In recent weeks, several member states of the European Union have decided to distance themselves from the bloc’s common strategy for vaccination against Covid-19 and begin to act on their own, looking towards other powers such as Russia, China or Israel.
Austrian Chancellor Sebastian Kurz announced Monday that he intends to work with Israel and Denmark on future vaccine production and cooperation around developing further shots to combat new coronavirus mutations. He will visit Israel with Danish leader Mette Frederiksen on Thursday.
The Austrian leader has been sharply critical of the EU’s vaccine strategy and the bloc’s regulator, the European Medicines Agency (EMA).
“The EMA is too slow in its approval and there are bottlenecks in the supply by pharmaceutical companies,” the Austrian Chancellor said on Tuesday, given the rate of distribution of doses by the European Union.
Pfizer-BioNTech, AstraZeneca and Moderna: these are the laboratories of the three vaccines that have already been approved by the European Medicines Agency (EMA). However, more and more countries of the European Union choose to acquire the doses from Russia and China.
Austria is not the only member country to adopt this strategy. Denmark, the Czech Republic, Slovakia or Poland are going the same way and would join Hungary, which has already opted for Sputnik V and the Chinese Sinopharm vaccine. Slovakia, in fact, has already signed a contract for 2 million doses of Sputnik. Austria and Denmark, for their part, are committed to strengthening collaboration with Israel.
Brussels has opted for a centralized approach to vaccine procurement and distribution but its plan has been hindered by supply and distribution problems. Only 5.5% of the EU’s population of 447 million has received a first vaccine dose, according to data from the World Health Organization (WHO).
The EMA has authorized three vaccines – Pfizer / BioNTech, Oxford / AstraZeneca and Moderna – but EU countries can individually give emergency authorization to other shots.
“The European Medicines Agency is too slow in terms of authorization of pharmaceutical companies,” Kurz said according to ORF. “That is why we have to prepare for further mutations and should no longer be dependent on the EU when it comes to vaccine production of the second generation.”
Frederiksen, the Danish Prime Minister, made similar comments Monday. “The European vaccine effort can no longer stand alone,” she said, adding that this was why Denmark and Austria were cooperating to obtain more doses.
Other EU nations have turned to Russia and China to plug the gaps in vaccine supply through unilateral procurements. On Monday, Slovakia granted emergency authorization for Moscow’s Sputnik V vaccine, following a delay in supply of the Pfizer and AstraZeneca shots.

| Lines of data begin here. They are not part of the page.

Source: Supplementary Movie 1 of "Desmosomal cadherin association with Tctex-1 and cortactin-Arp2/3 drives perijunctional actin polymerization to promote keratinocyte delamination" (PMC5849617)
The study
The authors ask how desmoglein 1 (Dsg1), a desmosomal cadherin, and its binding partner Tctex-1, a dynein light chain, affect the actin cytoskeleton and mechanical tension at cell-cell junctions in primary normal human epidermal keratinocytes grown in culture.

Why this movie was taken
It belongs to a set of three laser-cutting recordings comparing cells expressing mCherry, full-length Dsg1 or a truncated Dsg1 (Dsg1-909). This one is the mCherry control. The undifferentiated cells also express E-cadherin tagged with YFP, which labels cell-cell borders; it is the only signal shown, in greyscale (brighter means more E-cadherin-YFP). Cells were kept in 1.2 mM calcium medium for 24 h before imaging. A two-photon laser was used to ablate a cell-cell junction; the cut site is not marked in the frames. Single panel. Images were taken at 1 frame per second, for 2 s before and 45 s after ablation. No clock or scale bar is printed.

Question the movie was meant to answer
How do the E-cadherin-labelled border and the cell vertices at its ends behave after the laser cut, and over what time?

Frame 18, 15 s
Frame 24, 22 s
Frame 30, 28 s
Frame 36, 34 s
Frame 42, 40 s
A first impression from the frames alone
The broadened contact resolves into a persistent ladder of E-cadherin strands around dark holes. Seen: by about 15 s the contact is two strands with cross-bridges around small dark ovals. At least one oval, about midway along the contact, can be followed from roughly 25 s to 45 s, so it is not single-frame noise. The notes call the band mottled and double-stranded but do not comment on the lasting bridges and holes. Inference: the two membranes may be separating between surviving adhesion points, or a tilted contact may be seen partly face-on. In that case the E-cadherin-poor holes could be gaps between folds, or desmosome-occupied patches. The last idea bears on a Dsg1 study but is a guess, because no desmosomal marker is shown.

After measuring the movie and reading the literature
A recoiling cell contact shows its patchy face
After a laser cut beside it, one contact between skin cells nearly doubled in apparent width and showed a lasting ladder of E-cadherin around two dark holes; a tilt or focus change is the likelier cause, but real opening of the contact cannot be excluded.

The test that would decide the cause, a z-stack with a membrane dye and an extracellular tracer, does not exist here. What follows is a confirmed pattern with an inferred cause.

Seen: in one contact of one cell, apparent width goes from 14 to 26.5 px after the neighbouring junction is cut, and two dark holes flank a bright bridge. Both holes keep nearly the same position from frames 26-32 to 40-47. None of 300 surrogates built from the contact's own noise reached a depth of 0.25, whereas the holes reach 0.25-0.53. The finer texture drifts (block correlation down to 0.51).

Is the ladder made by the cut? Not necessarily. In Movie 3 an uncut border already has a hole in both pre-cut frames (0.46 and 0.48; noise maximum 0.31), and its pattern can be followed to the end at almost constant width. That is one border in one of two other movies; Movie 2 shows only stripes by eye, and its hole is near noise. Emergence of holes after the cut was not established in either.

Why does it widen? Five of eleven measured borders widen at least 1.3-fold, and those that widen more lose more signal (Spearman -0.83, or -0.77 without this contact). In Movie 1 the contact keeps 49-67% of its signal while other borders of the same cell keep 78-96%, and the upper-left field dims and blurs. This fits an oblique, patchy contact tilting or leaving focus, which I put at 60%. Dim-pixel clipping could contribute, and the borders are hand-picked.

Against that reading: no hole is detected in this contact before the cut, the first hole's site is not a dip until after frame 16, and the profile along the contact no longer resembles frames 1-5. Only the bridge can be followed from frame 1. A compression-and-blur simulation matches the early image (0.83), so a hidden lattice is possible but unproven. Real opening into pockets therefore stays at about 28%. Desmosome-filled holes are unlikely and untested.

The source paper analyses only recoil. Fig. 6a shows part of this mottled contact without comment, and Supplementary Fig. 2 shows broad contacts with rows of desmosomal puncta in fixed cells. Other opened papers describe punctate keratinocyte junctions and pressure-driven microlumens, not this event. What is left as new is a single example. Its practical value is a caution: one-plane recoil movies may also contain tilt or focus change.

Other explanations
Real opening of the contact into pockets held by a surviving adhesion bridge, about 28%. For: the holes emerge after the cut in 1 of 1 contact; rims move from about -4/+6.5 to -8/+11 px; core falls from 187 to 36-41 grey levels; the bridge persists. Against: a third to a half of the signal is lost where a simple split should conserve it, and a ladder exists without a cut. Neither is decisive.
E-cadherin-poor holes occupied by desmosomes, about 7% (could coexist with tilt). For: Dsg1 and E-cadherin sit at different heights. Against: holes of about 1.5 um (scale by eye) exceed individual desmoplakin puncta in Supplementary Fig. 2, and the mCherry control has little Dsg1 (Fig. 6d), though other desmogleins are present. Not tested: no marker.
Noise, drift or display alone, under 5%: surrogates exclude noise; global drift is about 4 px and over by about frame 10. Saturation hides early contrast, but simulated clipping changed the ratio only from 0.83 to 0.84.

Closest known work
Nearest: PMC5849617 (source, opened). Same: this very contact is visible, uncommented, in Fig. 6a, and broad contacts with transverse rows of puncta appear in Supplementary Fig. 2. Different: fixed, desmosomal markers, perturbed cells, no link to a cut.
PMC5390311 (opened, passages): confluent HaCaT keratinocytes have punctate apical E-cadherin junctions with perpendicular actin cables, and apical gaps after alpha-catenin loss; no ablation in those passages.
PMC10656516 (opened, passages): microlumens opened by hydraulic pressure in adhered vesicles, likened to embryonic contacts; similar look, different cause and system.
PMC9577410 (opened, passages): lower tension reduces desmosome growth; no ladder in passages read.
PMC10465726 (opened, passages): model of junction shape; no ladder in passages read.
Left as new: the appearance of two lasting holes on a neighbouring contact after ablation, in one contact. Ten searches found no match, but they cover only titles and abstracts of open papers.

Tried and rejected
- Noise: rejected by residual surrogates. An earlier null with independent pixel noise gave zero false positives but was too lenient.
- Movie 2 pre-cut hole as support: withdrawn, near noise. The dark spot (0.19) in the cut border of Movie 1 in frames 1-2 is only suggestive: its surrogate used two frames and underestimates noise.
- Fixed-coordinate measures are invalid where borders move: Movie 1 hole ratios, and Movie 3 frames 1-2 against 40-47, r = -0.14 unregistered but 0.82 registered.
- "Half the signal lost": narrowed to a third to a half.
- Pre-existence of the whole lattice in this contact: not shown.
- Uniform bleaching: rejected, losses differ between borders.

The EMA has not yet given the green light to the Sputnik V vaccine. “The [Slovakia] approval is based on the results of the clinical trials of Sputnik V in Russia and a comprehensive assessment of the vaccine by experts in Slovakia,” the Russian Direct Investment Fund, which backed Sputnik V’s production, said Monday.

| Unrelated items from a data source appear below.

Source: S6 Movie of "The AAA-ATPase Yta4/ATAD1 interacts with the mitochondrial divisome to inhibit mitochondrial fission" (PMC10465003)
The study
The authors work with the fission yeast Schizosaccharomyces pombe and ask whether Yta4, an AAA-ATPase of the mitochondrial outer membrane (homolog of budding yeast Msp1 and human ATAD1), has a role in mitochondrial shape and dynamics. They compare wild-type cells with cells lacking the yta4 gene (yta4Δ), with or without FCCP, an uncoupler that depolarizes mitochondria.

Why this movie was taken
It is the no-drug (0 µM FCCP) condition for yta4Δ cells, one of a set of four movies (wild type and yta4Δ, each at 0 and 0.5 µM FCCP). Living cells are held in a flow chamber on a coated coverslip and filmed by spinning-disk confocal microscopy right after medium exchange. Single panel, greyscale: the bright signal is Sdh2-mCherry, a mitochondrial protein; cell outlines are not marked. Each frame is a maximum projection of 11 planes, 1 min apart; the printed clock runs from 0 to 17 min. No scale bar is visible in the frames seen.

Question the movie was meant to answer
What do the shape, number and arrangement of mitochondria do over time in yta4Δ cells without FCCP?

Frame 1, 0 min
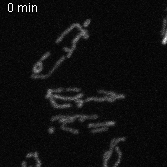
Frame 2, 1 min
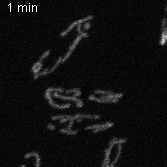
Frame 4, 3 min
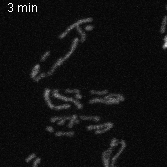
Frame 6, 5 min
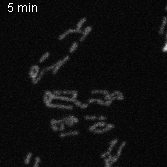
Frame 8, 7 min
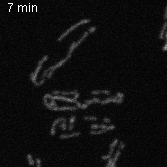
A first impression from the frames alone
Mid-cell is a recurrent break in the mitochondrial array, usually on one flank only. In all three well-seen cells, tubule ends stop near mid-cell. On one flank of the uppermost cell, the gap between the short rod and the smooth tubule is never clearly bridged in 17 min. In the second cell, the upper-flank gap stays mostly open while a bridge crosses lower down. The third cell has no crossing tubule from 5 min on. The uppermost cell's long strand also breaks around mid-cell at 5 and 8 min. Interphase microtubule bundles in fission yeast overlap near the nucleus at mid-cell, with plus ends facing the tips. Mitochondria carried by opposite halves of a bundle could therefore meet, part or be kept separate there (inference). The notes treat these gaps cell by cell and mainly consider a septum, which would not explain a gap on one flank beside an intact bridge on the other.

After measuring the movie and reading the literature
Yeast mitochondrial networks thin out at mid-cell
In 14 of 15 fission yeast cells measured, with or without Yta4, the mitochondrial network was thinnest at the middle of the cell; in 7 of the 9 cells where the two sides were compared, the gap lay mostly along one side, and why is not known.

Fission yeast mitochondria are long tubules running along the cell. The first reader saw that in yta4Δ cells they repeatedly stop at mid-cell, often along one flank, and suggested that microtubule bundles overlapping near the nucleus set the break. The tests that would settle the cause need nuclear and microtubule markers, and no movie has them. The cause is untested.

What the reader saw is there. In the uppermost cell the space between the short rod and the smooth tubule stays at background in 18 of 18 frames, while the opposite strand breaks only at 5 and 8 min. In the second cell the upper flank is open in 18 of 18 frames while a strand crosses from 6 min on. In the third cell nothing crosses from 5 min on, but the gap takes in both flanks. The same spanning test at the quarter positions finds a strand in 105 of 108 checks.

It is wider than this movie. Mitochondrial area is lowest near mid-cell in 14 of 15 cells, and in 11 of the 12 that did not suggest the idea. This includes wild type, 3 of 4 cells, so it does not need loss of Yta4. Six of the twelve are FCCP-treated yta4Δ cells, where fragmentation may interfere. One wild-type cell, S1, is the exception. The gap is mostly one-sided in 7 of 9 cells.

Several measurements narrow the claim. A strand spans mid-cell in every frame in 3 of 9 cells. Strand number is not reduced in 2 of 9. Free ends exceed chance at mid-cell in only 4 to 6 of 9 cells, depending on threshold, and only 5 of 16 gap edges are steady. This is a low-coverage zone, not a fixed boundary, and the weak clustering of ends counts against the strict overlap idea.

For the cause, I put about 40% on the nucleus together with half-bundle organisation and about 30% on nuclear crowding alone. Published work gives the ingredients: antiparallel bundles centring the nucleus, and mitochondria bound to microtubules. A septum is not visible in the time-0 DIC of these cells.

Figs 1, 2 and 3 of the source paper count mitochondria and fission events and show such gaps in stills without comment. The nearest paper I opened, PMC10112971, gives no such map in the passages read; a key earlier paper was not accessible. What remains new is a count from 15 cells of a modest, ordinary-looking feature whose cause is open.

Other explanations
1. Nuclear crowding alone, with an off-centre nucleus closing one flank: about 30%. For: mid-cell position; needs no clustering of ends; by-eye scaling from the Fig 2 bar gives a gap near 2 µm (approximate). Against: 7/9 cells have a mostly one-sided gap, and tubules cross at the same position. Nucleus position untested.
2. Random fission gaps or small-number coincidence: about 15%. For: 15 cells, hand-placed axes, flank chosen after viewing, weak end clustering. Against: 11/12 held-out cells.
3. Septum or division as general cause: about 5%. No septum visible in time-0 DIC of the three S6 cells or the three measured S4 cells; not checked in S1-S3. Early mitosis not excluded.
4. Signal lost in projection: about 5%. 11 planes at 0.5 µm; medial-only loss unlikely, but the raw stacks are not available.
5. A yta4Δ effect on position: about 5%. Against: wild-type S4, 3/3 cells. An effect on the number of crossing strands was not testable with these numbers.

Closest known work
Nearest opened: PMC10112971 (passages read). Same: fission yeast, microtubule-bound mitochondria, nucleus centred by antiparallel bundles, mitochondria shared in proportion to daughter area. Differs: no map of mitochondrial coverage along the cell or one-flank gap in the passages read.
PMC4457142 (passages read): mitochondria distributed by dynamic microtubules; a tubule tip can move from cell centre to the tip. Differs: no mid-cell gap statistics in the passages read.
PMC6416417 (Mehta et al. 2019; tried, not in the open collection): known only as cited in PMC10112971; may contain similar images.
PMC2996303 (opening only; not opened): bundle tomography.
Left as new: only the count that mitochondrial area is lowest at mid-cell in 14/15 cells and mostly one-sided in 7/9.

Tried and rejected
Yta4 dependence of the position: wild-type S4 shows it in 3/3 cells. Septum as general cause: none in time-0 DIC of the S6 cells. Threshold effect: area minimum stable at three thresholds. Clustering of free ends at mid-cell: 4-6 of 9 cells, not claimed. Steady gap edges as a general feature: 5 of 16, claim dropped. Complete break as a general feature: 3 of 9 cells are spanned in every frame, so the claim is narrowed to low coverage. The two-flank split is crude when a central strand hides an outer gap (S1).

“We have received numerous requests from EU states to provide Sputnik V directly to them based on the reviews of their national agencies,” Kirill Dmitriev, RDIF CEO said in a statement.
Slovakia is the second EU country to independently grant Sputnik V authorization after Hungary, which began rolling out the vaccine in February. Hungary is also the first EU country to have rolled out China’s Sinopharm vaccine, which has not been approved by the EMA.
Czech Republic President Miloš Zeman said on Sunday that his country de él may roll out Sputnik V if it is authorized by the domestic regulator. “I wrote to President Putin requesting the delivery of Sputnik-V. If I am properly informed, this request will be granted, but of course we will need the [medical regulator] certification,” he said.
“If various people warn us against having a Russian or Chinese vaccine, then it is good to tell them that the vaccine has no ideology,” he added.
EU leaders are now focused on getting the bloc’s inoculation campaign back on track. “Our top priority now is speeding up the production and delivery of vaccines and vaccinations across the European Union,” European Council President Charles Michel said last week.
“It’s why we support the Commission’s efforts to work with industry to identify bottlenecks guarantee supply chains and scale up production. And we want more predictability and transparency to ensure that pharmaceutical companies comply with the commitments,” he added.
The bloc now faces a race to fix the vaccine rollout while retaining the faith of jittery member states looking elsewhere for solutions.